Macro-économie / Taux / INSEE / inégalités / pauvreté / France / Emmanuel Macron
Macro-économie / Taux
INSEE / inégalités / pauvreté / France / Emmanuel Macron
Les inégalités progressent lentement mais sûrement
Des riches qui s’enrichissent et des pauvres plus nombreux
A la hausse des inégalités mise en lumière par l’Insee dans son dernier rapport sur le sujet (qui porte sur l'année 2018), il faut ajouter une hausse du nombre de Français pauvres (sous le seuil de 50% du niveau de vie médian) de 255 000 personnes, soit une augmentation du taux de pauvreté de 8% à 8,4%. Si, normalement, les rapports d’une année sur l’autre ne sont pas assez parlants, le directeur de l’Observatoire des inégalités Louis Maurin explique que cette fois-ci, la hausse est "trop forte pour qu’on ne s’y arrête pas". La moitié de ces personnes pauvres ont, de surcroît, un niveau de vie inférieur à 855 euros par mois (niveau stable par rapport à l’année précédente). Face à cette masse de pauvres, les 10% les plus riches ont eu tendance à s’enrichir entre 2017 et 2018, si bien que le rapport entre la masse des revenus perçue par ces derniers et celle des 40% les plus pauvres est passé de 1,06 à 1,12. Si ces inégalités "augmentent nettement", pondère l’Insee, elles ne dépassent toutefois pas le point le plus haut de 2011.

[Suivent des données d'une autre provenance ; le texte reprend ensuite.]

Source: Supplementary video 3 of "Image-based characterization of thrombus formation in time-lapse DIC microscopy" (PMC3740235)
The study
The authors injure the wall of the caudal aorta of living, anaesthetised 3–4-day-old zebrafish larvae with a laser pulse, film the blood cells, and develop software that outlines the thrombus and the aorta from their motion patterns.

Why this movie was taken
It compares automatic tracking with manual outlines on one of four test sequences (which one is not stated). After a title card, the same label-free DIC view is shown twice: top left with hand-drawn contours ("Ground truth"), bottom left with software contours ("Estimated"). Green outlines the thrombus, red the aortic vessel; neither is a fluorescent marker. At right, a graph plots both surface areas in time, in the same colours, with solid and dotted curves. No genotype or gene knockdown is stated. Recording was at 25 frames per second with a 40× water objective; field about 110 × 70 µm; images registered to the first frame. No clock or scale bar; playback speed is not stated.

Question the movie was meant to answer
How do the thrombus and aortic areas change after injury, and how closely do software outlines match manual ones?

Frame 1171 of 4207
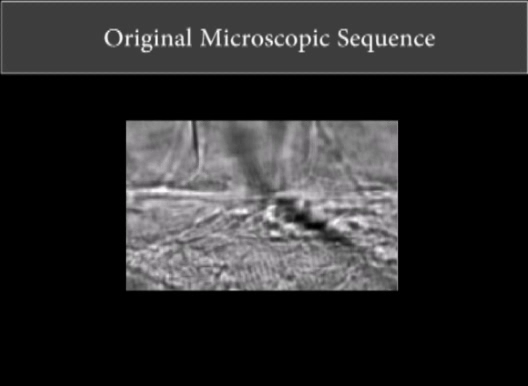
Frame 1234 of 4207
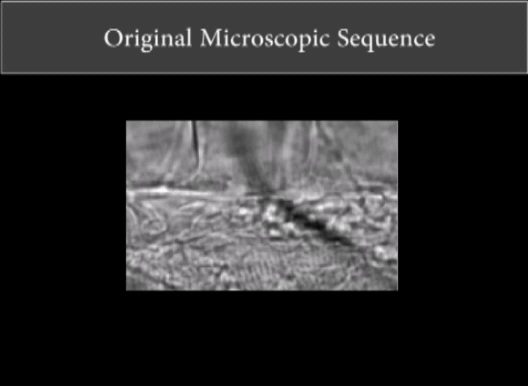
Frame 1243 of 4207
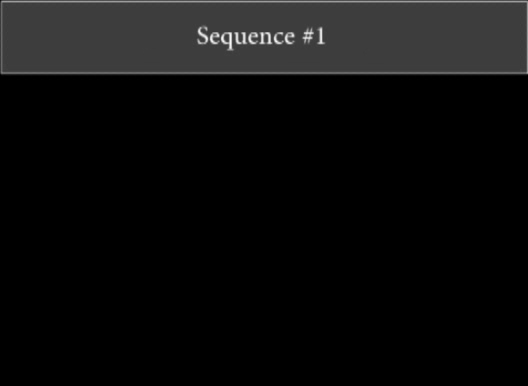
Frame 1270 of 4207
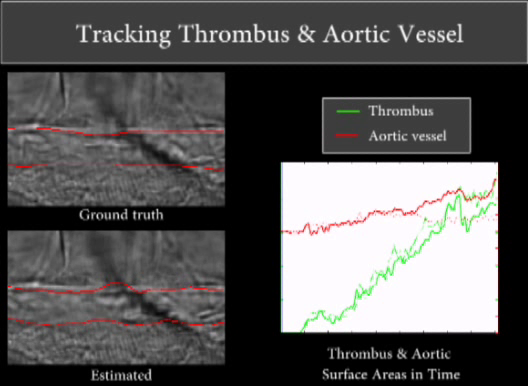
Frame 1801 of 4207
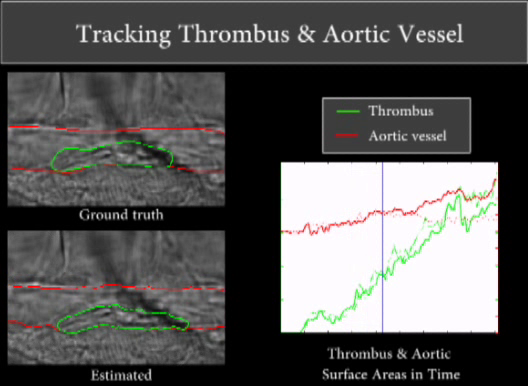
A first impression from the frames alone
A branch stops flowing while the injured aorta still carries blood. Pale gaps move through the dark column early, then none pass after 665-713 in the raw pass and 1833-1873 in the replay, while cells in the aorta still change. The clot crest is rising near the branch's lower end at that time. Inference: a non-occlusive clot may cut off a branch by covering its mouth or lowering its pressure, so harm could reach neighbouring tissue before the main artery closes. Aortic and thrombus areas do not capture this.

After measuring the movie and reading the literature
Side vessels stop before the clotting aorta closes
In one filmed zebrafish larva, visible cell traffic in two small side vessels beside the injured aorta ended about three seconds apart, while the clot outline still left room in the aorta and cells there kept changing position; the cause is untested and it did not recur in two other sequences.

Tests this claim needs but cannot have here: proof that the vessels join the aorta, their flow direction, pressure, and an uninjured larva. One available comparison went against the causal reading: side vessels in Sequences 2 and 3 did not stop (0 of 2), though the Sequence 2 clot looks at least as tall relative to its vessel.

A clot in a main artery could starve tissue before closing that artery, if small branches lose supply first. The first reader saw a side vessel stop while the injured aorta still carried cells. The pixels confirm the loss of visible traffic, in one larva, and show it in 2 of 2 readable side vessels.

The first is a dark packed column in which pale gaps pass. Its variation stays at 8-14 grey levels until 24 s, then falls to the level of still tissue for the remaining 21 s. Gap-bearing frames go from 12, 8, 8 and 6 per six seconds to none. Raw and replay panels, which show different frames, agree within about two seconds. The second, sparse vessel, about 40 um away and not reported by the first reader, shows its last cell at 27.5 s.

In the upstream aorta, successive frames stay uncorrelated and blurred along the vessel at 24-28 s, as before. To-and-fro motion cannot be excluded. The hand-drawn clot was then about 6 um below the wall under the first vessel and, at the second stop, 9-10 um below the wall near the second; its greatest height was about three quarters of the wall spacing.

These distances weaken, but do not exclude, the idea that the clot capped a mouth. Reduced driving pressure is my leading inference at only about one third. Against it: the farther vessel kept carrying cells some three seconds longer, aortic blur did not change at the stop, and Sequence 2 did not repeat it. A gap-free moving column would also look almost still, so even zero velocity in the first vessel is inferred, and the sparse vessel could carry clear plasma.

The paper treats collateral vessels only as a nuisance for outlines and plots clot and aortic areas (Figs 13-16). The nearest opened paper, PMC10721208, already notes that a local clot can redistribute flow. What remains new is the timing in this one larva. A full-rate line scan along both vessels with labelled endothelium and red cells, and an uninjured control, would decide the cause.

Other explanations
1) Clot covers or narrows branch 1's mouth (first reader), ~25%. For: its lower end lies over the tallest clot region and it stops first. Against: ~6 um gap to the hand-drawn crest, and branch 2 stops with a 9-10 um gap; contact out of the focal plane is not excluded.
2) Changed red-cell distribution without stasis (gap-free moving column in branch 1, cell-free plasma in branch 2), ~17%. For: gap-free moving column is almost indistinguishable from the stopped one; gaps become rarer and the column darkens beforehand (median 88 to 84.5, control flat). Against: must persist for 18-21 s without one exception in both vessels.
3) Fall in heart output or blood pressure from tricaine and injury, ~15%. For: both vessels affected; aortic blur lessens late. Against: no change in upstream aorta at 24-28 s. No uninjured control.
4) Independent jamming in each vessel by red cells or fragments, ~7%. For: branch 1 is packed; the stops are not simultaneous. Against: no fragment seen.
5) Artefact, ~1%. Against: three panels agree, aorta in the same frames changes, tissue controls flat.

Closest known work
Nearest opened: PMC10721208 (keyword passages), a zebrafish trunk flow model that states clot formation in a local vessel can redistribute flow around it, citing a microstroke study not opened here. Same: redistribution by a local clot. Differs: no aortic clot experiment. PMC5747476 (opened, passages): pressure feedback when red cells nearly block fine trunk vessels. Same: coupled trunk vessels. Differs: no clot in the passages seen. PMC3388482 (opened, passages): laser thrombosis assay with attachment, occlusion and dissolution times; no side-branch readout in the passages seen. PMC7826895 and PMC8795216: abstracts only. What is left as new: the timing, in one larva, of loss of visible traffic in two side vessels before the outlined clot fills the aorta. No search result described this, but the searches cover openly licensed titles and abstracts only.

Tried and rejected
Branch flow direction: 0.32 s sampling is too coarse and replay panels do not match the raw pass frame for frame, so artery versus vein is unresolved. Dark streak crossing the aorta as a continuation of branch 1: branch 1's signal did not spread along it; identity unknown. The same zero-lag maps also show no trace of branch 1's gaps inside the aorta, so the junction itself was not demonstrated. Late 'cells' in branch 2 (after 37 s): edge drift. Estimated-panel events at 34-36 s: the green contour crossing the path. Sequence 2 end blocks in a check included blank frames; repeated without them. Clot height ratios above 1 in Sequence 2 are unreliable in absolute terms.

La responsabilité du politique
On peut s’interroger, face à cette hausse, sur l’effet de l’arrivée du chef de l’Etat Emmanuel Macron à l’issue des élection de 2017. Pour l’Insee, "la baisse des allocations logement (…) explique une part importante de la baisse du revenu des ménages modestes et de la hausse du taux de pauvreté". La réforme de la réduction du loyer de solidarité d’un côté et, de l’autre côté, la suppression de l’ISF (impôt sur la fortune), semblent en effet concorder avec l’augmentation significative que l’on observe entre 2017 et 2018, même si l’impact de ces deux décisions doit être relativisé. Ainsi, les locataires ont pu toucher des contreparties de la baisse des APL, ce qui fait que l’impact de cette baisse doit être moins fort que ce que l’Insee statue. Toutefois, la baisse de l’ISF a de réels effets sur le creusement des inégalités : les 5% les plus riches, soit la plupart de ceux qui devaient payer l’ISF, gagnent en moyenne 500 euros de plus sur l’année, soit l’équivalent de 15 jours de travail d’une personne au SMIC.
De surcroît, les populations les plus vulnérables pâtissent davantage des décisions politiques et sont en première ligne pour ces hausses d’inégalités : la proportion de retraités pauvres a progressé de 1,1 point entre 2017 et 2018, "alors qu’elle était relativement stable depuis 2014", précise l’Insee. De l’autre côté du spectre, les enfants de moins de 18 ans souffrent également d’une augmentation du taux de pauvreté, de 0,9 points pour atteindre 21% en 2018.
Une inscription dans le temps
Le problème principal que le rapport soulève, c’est la continuité de l’augmentation des inégalités. Si l’on prend le point bas de 2002, l’augmentation du nombres de pauvres au seuil de 50% de la médiane est de 35%. Depuis près de 20 ans, la France est "entrée dans une période longue de stagnation économique", explique Louis Maurin, où aucun politique ne parvient à endiguer la lente progression de la pauvreté. De la même manière, les différences de revenus entre les 10% les plus riches et les 40% les plus modestes n’arrêtent pas de se creuser. A la fin des années 1990, le rapport était de 1 ; en 2018, il était passé à 1,12. Une hausse continue qui trouve de nombreuses causes, mais dont personne encore ne semble trouver de solution efficace.